__Stored data__
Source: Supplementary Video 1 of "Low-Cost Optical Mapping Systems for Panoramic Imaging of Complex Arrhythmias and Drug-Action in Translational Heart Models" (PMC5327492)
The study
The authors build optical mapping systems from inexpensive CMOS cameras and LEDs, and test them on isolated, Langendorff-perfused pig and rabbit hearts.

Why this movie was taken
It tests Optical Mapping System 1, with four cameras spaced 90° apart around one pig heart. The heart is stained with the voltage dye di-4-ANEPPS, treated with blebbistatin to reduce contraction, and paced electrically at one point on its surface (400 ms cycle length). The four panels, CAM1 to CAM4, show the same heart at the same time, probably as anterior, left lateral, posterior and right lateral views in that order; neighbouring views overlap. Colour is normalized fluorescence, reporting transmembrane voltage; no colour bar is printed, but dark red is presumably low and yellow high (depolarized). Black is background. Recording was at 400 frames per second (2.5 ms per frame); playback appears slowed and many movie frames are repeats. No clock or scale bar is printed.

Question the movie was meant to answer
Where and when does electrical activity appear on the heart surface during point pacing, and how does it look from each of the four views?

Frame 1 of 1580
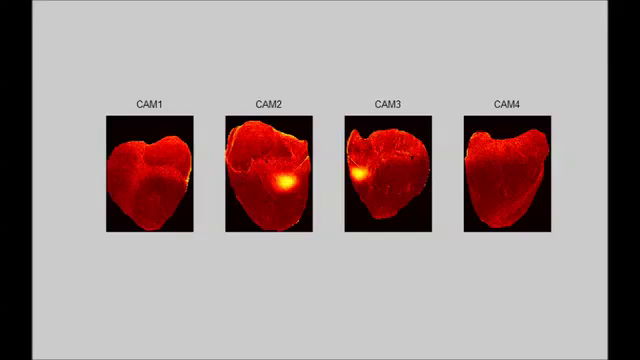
The pig heart's ventricular wall works as an electrically coupled sheet. Each myocyte rests at a negative potential, fires when sodium channels open, then passes current through gap junctions to its neighbours, fastest along the fibre direction. Normally the His-Purkinje network triggers the ventricles almost synchronously from the inner surface, and calcium entry then drives contraction. Here an electrode starts the beat at one surface point, so activation should spread largely from muscle cell to muscle cell, although it may also engage Purkinje fibres deeper down. Blebbistatin blocks myosin, leaving the electrical signal with little motion, and di-4-ANEPPS in the membranes reports voltage. The experiment asks whether four cameras can follow one wave around the whole heart.

The heart has probably just been captured by a stimulus. A compact patch of basal ventricle, about a quarter of the way from the atrioventricular groove to the apex, is depolarized in CAM2 and also near the edge of CAM3. Neighbouring views overlap, so this is most likely a single focus on the posterolateral left ventricle, seen twice. The remaining ventricle and the atria show low signal, consistent with resting, excitable muscle. Thin bright outlines, including one in CAM1, are more likely edge artefacts than activation.

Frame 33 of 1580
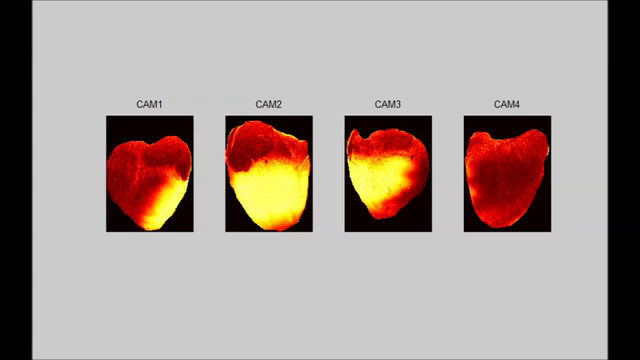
The paced beat is spreading through the left ventricle as one continuous wave: each depolarized myocyte supplies gap-junction current that brings its resting neighbours to sodium-channel threshold. The patch grew in step in CAM2 and CAM3, supporting a single focus. It first widened modestly, somewhat more around the ventricle than toward the apex, probably reflecting epicardial fibre direction. It then swept quickly over the lateral wall to the apex, onto the anterior wall in CAM1 and across much of the posterior wall in CAM3; CAM4's adjoining edge is just beginning to depolarize.

The later acceleration could come from a flatter front, faster intramural fibres or Purkinje recruitment; surface signals cannot separate these. Muscle at the pacing site stays depolarized behind the front, as expected for the plateau, when calcium current balances potassium efflux. The atria remain low above the atrioventricular groove, consistent with its insulating fibrous tissue. Most right-sided ventricle in CAM4 still awaits the wave.

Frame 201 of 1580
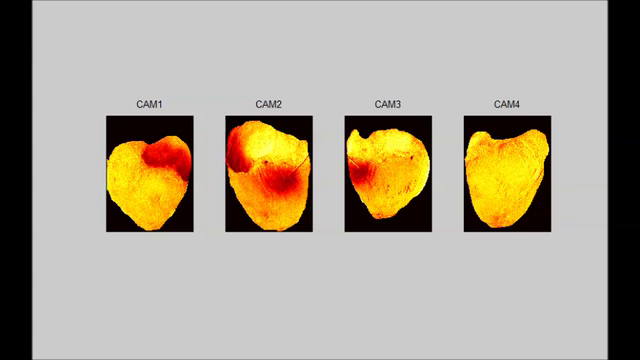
The ventricles have finished depolarizing, held their plateau and begun to recover. The fronts wrapping around from the anterior and posterior walls closed on the right ventricular base in CAM4 and CAM1, the last ventricular muscle to fire. Activation was quick; the plateau then lasted much longer. Now the paced area repolarizes first in both CAM2 and CAM3, while the remaining ventricle only dims slightly. The earliest muscle to activate is thus the earliest to recover, probably as calcium channels inactivate and delayed-rectifier potassium current takes over, although regional differences in action potential duration could contribute.

The atria fire separately and late. Depolarization appears first in the posterior left atrial region of CAM2 and CAM3, then reaches the right atrium in CAM4, leaving the left appendage in CAM1 and CAM2 mostly resting. This order and delay suggest slow retrograde conduction through the AV node, but an independent atrial beat remains possible.

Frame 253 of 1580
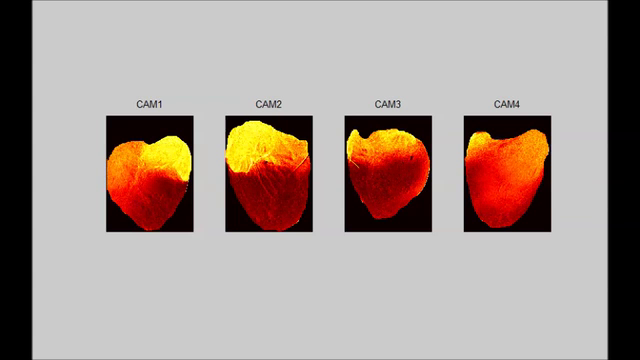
Ventricular recovery now sweeps along nearly the same route as activation: outward from the paced site over the lateral left ventricle to the apex, then across the posterior and anterior walls. CAM2's ventricle is almost fully repolarized, while the right ventricular base in CAM1 and CAM4, last to fire, is still only partly recovered. The boundary is a broad gradient because each myocyte repolarizes gradually as its own potassium currents outweigh inward current, and gap junctions smooth differences between neighbours; recovery needs no threshold-driven front. The matching order suggests that activation time largely sets recovery time here. One exception is the apical tip in CAM3 and CAM4, which half recovers about 30 ms before muscle slightly above it that fired at nearly the same time; a locally shorter action potential or residual motion could explain this. Recovered left ventricle is probably regaining sodium-channel availability, ready for the next stimulus.

The atrial wave quickly completed its course through the left appendage, which stays depolarized above resting ventricle, strengthening the evidence for insulation at the groove. The earlier-activated posterior atrium is already dimming, so atrial recovery also appears to begin where activation came first.

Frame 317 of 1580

__Task requirements__
Give the entries above again in full and exactly, but not the pictures.

__Solution to this problem__
Source: Supplementary Video 1 of "Low-Cost Optical Mapping Systems for Panoramic Imaging of Complex Arrhythmias and Drug-Action in Translational Heart Models" (PMC5327492)
The study
The authors build optical mapping systems from inexpensive CMOS cameras and LEDs, and test them on isolated, Langendorff-perfused pig and rabbit hearts.

Why this movie was taken
It tests Optical Mapping System 1, with four cameras spaced 90° apart around one pig heart. The heart is stained with the voltage dye di-4-ANEPPS, treated with blebbistatin to reduce contraction, and paced electrically at one point on its surface (400 ms cycle length). The four panels, CAM1 to CAM4, show the same heart at the same time, probably as anterior, left lateral, posterior and right lateral views in that order; neighbouring views overlap. Colour is normalized fluorescence, reporting transmembrane voltage; no colour bar is printed, but dark red is presumably low and yellow high (depolarized). Black is background. Recording was at 400 frames per second (2.5 ms per frame); playback appears slowed and many movie frames are repeats. No clock or scale bar is printed.

Question the movie was meant to answer
Where and when does electrical activity appear on the heart surface during point pacing, and how does it look from each of the four views?

Frame 1 of 1580
The pig heart's ventricular wall works as an electrically coupled sheet. Each myocyte rests at a negative potential, fires when sodium channels open, then passes current through gap junctions to its neighbours, fastest along the fibre direction. Normally the His-Purkinje network triggers the ventricles almost synchronously from the inner surface, and calcium entry then drives contraction. Here an electrode starts the beat at one surface point, so activation should spread largely from muscle cell to muscle cell, although it may also engage Purkinje fibres deeper down. Blebbistatin blocks myosin, leaving the electrical signal with little motion, and di-4-ANEPPS in the membranes reports voltage. The experiment asks whether four cameras can follow one wave around the whole heart.

The heart has probably just been captured by a stimulus. A compact patch of basal ventricle, about a quarter of the way from the atrioventricular groove to the apex, is depolarized in CAM2 and also near the edge of CAM3. Neighbouring views overlap, so this is most likely a single focus on the posterolateral left ventricle, seen twice. The remaining ventricle and the atria show low signal, consistent with resting, excitable muscle. Thin bright outlines, including one in CAM1, are more likely edge artefacts than activation.

Frame 33 of 1580
The paced beat is spreading through the left ventricle as one continuous wave: each depolarized myocyte supplies gap-junction current that brings its resting neighbours to sodium-channel threshold. The patch grew in step in CAM2 and CAM3, supporting a single focus. It first widened modestly, somewhat more around the ventricle than toward the apex, probably reflecting epicardial fibre direction. It then swept quickly over the lateral wall to the apex, onto the anterior wall in CAM1 and across much of the posterior wall in CAM3; CAM4's adjoining edge is just beginning to depolarize.

The later acceleration could come from a flatter front, faster intramural fibres or Purkinje recruitment; surface signals cannot separate these. Muscle at the pacing site stays depolarized behind the front, as expected for the plateau, when calcium current balances potassium efflux. The atria remain low above the atrioventricular groove, consistent with its insulating fibrous tissue. Most right-sided ventricle in CAM4 still awaits the wave.

Frame 201 of 1580
The ventricles have finished depolarizing, held their plateau and begun to recover. The fronts wrapping around from the anterior and posterior walls closed on the right ventricular base in CAM4 and CAM1, the last ventricular muscle to fire. Activation was quick; the plateau then lasted much longer. Now the paced area repolarizes first in both CAM2 and CAM3, while the remaining ventricle only dims slightly. The earliest muscle to activate is thus the earliest to recover, probably as calcium channels inactivate and delayed-rectifier potassium current takes over, although regional differences in action potential duration could contribute.

The atria fire separately and late. Depolarization appears first in the posterior left atrial region of CAM2 and CAM3, then reaches the right atrium in CAM4, leaving the left appendage in CAM1 and CAM2 mostly resting. This order and delay suggest slow retrograde conduction through the AV node, but an independent atrial beat remains possible.

Frame 253 of 1580
Ventricular recovery now sweeps along nearly the same route as activation: outward from the paced site over the lateral left ventricle to the apex, then across the posterior and anterior walls. CAM2's ventricle is almost fully repolarized, while the right ventricular base in CAM1 and CAM4, last to fire, is still only partly recovered. The boundary is a broad gradient because each myocyte repolarizes gradually as its own potassium currents outweigh inward current, and gap junctions smooth differences between neighbours; recovery needs no threshold-driven front. The matching order suggests that activation time largely sets recovery time here. One exception is the apical tip in CAM3 and CAM4, which half recovers about 30 ms before muscle slightly above it that fired at nearly the same time; a locally shorter action potential or residual motion could explain this. Recovered left ventricle is probably regaining sodium-channel availability, ready for the next stimulus.

The atrial wave quickly completed its course through the left appendage, which stays depolarized above resting ventricle, strengthening the evidence for insulation at the groove. The earlier-activated posterior atrium is already dimming, so atrial recovery also appears to begin where activation came first.

Frame 317 of 1580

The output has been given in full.